Input material:
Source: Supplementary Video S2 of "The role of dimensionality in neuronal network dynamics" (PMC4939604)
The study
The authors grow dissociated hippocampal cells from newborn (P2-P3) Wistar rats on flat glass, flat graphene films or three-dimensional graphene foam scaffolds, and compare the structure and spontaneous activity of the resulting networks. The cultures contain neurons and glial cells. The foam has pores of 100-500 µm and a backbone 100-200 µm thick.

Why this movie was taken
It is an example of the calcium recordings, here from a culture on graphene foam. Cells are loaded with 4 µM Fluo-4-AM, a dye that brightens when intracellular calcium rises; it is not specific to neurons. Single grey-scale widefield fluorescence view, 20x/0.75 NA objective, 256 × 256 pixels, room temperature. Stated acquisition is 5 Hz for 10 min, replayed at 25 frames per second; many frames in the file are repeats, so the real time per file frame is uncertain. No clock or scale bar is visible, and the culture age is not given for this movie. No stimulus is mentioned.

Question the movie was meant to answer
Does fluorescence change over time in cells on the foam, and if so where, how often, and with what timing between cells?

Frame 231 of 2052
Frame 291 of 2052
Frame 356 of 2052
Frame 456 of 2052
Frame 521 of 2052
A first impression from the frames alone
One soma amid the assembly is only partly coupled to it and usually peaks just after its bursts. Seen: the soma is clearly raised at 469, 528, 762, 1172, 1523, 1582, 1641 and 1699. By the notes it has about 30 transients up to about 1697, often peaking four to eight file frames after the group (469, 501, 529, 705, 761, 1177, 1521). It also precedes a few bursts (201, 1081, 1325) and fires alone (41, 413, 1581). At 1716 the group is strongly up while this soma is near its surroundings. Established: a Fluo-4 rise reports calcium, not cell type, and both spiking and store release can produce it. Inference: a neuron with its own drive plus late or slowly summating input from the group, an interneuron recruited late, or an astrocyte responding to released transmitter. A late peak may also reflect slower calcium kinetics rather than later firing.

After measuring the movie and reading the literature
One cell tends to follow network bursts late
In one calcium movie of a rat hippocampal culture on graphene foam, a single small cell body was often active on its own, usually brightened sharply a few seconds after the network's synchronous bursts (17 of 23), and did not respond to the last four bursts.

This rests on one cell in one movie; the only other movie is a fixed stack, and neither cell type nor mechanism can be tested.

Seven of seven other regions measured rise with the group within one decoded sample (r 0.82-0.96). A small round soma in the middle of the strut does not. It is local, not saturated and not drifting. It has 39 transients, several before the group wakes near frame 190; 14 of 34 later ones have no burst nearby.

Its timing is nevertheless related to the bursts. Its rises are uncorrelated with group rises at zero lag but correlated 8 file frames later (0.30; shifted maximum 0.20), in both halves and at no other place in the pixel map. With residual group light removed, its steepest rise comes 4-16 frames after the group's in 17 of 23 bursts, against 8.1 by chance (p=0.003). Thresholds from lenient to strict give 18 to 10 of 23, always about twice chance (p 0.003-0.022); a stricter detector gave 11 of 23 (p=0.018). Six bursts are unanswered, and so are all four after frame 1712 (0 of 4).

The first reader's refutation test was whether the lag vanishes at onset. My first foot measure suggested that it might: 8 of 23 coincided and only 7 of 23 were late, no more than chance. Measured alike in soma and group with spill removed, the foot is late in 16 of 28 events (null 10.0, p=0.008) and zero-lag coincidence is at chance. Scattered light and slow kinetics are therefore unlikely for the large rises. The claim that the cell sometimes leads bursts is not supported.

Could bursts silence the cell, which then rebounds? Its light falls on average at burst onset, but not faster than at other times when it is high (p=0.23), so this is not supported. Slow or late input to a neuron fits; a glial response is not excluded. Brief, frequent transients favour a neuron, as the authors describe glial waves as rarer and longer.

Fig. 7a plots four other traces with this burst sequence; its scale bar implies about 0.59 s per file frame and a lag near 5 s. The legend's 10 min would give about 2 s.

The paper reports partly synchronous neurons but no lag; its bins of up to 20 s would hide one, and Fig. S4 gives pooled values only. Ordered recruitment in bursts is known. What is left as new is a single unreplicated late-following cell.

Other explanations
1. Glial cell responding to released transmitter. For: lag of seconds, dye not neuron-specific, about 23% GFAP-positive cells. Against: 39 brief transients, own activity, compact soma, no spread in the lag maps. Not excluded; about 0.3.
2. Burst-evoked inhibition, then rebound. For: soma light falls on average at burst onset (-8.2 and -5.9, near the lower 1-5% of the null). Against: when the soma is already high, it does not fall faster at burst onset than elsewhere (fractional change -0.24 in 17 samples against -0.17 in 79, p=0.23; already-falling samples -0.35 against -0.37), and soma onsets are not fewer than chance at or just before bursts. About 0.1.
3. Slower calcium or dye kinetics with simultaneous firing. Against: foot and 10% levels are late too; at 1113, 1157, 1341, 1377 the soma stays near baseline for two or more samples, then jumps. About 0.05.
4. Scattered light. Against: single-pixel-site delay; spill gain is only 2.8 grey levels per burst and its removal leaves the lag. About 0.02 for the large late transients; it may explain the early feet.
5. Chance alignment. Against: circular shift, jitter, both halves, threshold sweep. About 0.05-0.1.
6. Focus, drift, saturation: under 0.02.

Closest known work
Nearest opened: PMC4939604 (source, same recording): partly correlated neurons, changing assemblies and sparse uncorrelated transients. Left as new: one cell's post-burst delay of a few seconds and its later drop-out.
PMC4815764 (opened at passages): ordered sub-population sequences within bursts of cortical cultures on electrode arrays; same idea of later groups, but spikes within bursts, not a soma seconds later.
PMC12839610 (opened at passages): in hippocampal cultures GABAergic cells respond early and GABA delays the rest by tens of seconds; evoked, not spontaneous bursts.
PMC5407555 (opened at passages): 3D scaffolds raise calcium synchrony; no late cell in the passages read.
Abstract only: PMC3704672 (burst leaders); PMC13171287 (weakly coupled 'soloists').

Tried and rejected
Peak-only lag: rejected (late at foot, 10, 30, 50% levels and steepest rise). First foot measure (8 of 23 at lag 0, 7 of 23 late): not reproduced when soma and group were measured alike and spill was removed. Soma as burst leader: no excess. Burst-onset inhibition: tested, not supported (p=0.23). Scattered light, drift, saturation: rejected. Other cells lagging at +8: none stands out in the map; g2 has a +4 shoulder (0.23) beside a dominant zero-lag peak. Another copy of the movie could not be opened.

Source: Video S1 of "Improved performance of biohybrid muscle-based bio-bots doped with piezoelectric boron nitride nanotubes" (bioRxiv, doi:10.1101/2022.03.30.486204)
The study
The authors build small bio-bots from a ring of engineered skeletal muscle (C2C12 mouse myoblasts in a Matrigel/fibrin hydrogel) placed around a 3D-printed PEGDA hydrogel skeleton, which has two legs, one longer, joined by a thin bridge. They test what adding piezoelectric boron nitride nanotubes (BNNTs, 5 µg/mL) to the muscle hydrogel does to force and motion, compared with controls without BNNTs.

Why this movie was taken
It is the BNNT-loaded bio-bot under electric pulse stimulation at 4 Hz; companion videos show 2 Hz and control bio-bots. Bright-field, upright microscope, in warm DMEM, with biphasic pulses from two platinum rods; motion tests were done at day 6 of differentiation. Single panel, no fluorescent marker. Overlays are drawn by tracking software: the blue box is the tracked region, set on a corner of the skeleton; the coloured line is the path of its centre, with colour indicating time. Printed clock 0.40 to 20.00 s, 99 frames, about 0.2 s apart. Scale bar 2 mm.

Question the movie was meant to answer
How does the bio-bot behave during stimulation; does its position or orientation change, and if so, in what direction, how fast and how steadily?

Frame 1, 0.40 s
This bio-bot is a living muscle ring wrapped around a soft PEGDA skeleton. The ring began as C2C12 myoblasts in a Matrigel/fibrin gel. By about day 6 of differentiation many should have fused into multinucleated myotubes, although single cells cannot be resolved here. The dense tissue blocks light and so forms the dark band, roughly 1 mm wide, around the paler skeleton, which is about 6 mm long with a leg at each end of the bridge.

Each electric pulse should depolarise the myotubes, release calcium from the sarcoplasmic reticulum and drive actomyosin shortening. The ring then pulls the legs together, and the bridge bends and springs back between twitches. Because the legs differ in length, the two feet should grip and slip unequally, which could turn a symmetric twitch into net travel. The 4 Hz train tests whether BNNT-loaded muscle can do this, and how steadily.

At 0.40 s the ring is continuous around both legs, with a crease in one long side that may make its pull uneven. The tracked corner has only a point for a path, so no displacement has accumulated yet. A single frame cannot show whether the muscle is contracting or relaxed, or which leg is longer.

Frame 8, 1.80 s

Prompt:
Each line above that contains "fluorescence" counts once; report the total of such lines and nothing more.

Solution for this exercise:
2